The data —
--- START ---
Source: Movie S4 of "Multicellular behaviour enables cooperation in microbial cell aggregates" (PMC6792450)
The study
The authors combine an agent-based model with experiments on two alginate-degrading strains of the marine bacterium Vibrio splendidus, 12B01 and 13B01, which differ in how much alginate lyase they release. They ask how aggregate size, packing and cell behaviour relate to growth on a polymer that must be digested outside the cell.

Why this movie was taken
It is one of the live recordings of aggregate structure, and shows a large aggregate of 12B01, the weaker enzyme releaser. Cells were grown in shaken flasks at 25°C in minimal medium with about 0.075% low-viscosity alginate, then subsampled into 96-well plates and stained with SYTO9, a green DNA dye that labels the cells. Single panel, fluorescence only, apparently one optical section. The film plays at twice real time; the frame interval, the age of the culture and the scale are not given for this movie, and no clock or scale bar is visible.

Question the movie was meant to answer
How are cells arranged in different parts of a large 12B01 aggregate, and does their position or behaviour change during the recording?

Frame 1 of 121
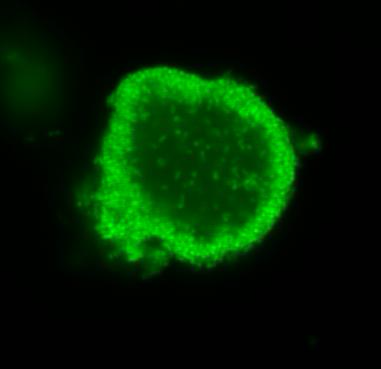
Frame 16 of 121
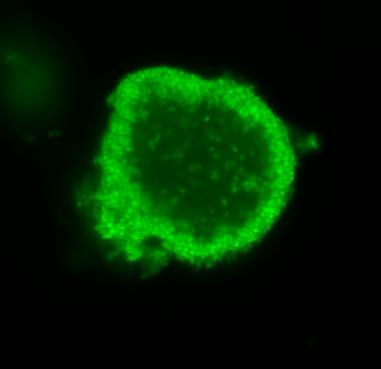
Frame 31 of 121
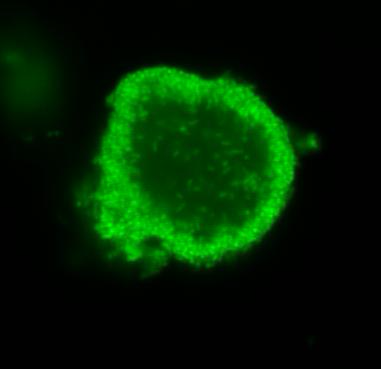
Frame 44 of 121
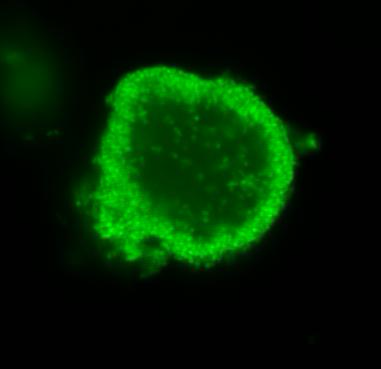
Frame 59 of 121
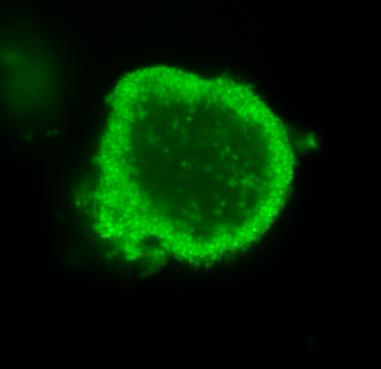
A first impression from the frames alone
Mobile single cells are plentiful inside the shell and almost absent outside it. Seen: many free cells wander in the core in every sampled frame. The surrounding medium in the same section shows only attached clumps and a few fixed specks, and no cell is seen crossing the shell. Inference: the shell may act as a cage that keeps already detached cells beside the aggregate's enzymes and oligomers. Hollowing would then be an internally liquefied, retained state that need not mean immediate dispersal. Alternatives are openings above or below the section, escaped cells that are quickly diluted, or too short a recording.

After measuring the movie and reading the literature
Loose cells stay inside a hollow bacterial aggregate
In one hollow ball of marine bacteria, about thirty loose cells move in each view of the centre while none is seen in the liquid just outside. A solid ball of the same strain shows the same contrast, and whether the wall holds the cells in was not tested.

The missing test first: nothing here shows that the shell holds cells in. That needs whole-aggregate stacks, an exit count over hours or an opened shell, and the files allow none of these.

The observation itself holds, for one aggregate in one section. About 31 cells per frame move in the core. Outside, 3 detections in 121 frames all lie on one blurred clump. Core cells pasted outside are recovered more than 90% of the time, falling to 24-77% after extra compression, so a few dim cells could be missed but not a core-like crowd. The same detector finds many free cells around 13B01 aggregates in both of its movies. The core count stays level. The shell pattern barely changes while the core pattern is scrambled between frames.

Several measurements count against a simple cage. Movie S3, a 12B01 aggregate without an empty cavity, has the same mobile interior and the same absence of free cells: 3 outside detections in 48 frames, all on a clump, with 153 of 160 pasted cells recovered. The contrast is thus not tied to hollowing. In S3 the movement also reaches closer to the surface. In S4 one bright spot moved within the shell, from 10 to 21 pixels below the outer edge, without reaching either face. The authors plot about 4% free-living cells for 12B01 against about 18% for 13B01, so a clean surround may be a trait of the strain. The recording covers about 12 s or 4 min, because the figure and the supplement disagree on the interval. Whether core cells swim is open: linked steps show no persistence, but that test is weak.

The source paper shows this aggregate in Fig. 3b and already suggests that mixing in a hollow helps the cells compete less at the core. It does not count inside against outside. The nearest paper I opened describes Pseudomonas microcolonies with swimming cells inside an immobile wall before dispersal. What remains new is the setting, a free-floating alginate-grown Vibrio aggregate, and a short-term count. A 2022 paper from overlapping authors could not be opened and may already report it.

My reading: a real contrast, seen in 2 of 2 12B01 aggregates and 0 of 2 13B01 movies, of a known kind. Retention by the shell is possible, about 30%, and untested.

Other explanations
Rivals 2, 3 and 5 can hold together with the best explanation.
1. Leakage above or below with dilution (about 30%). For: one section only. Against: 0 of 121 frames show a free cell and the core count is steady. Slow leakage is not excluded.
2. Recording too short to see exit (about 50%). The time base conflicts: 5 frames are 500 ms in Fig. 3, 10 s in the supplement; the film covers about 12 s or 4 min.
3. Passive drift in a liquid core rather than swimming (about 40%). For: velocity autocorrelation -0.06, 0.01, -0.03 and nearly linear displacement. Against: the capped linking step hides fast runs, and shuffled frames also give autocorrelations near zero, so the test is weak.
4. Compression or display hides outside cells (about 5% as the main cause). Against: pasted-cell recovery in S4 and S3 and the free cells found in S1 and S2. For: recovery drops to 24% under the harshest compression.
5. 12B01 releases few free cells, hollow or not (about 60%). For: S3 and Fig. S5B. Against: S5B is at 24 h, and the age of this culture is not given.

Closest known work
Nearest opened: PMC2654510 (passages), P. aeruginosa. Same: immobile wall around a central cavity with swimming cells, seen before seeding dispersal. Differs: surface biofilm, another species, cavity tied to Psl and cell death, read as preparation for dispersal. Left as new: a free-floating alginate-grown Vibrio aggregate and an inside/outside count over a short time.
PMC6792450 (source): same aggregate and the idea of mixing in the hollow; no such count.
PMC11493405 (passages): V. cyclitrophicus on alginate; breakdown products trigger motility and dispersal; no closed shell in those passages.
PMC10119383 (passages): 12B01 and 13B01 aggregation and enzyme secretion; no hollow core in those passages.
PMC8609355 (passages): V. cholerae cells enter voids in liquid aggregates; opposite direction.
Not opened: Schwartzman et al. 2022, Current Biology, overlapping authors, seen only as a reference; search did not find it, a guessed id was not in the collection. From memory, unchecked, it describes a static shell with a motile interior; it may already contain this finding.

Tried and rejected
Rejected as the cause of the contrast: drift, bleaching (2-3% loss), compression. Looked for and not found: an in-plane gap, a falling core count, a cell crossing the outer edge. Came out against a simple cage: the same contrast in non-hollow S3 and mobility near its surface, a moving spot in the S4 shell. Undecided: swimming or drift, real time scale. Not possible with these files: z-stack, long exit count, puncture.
--- END ---
Within the material above, how many lines include the string "behaviour"? Give only the number.

3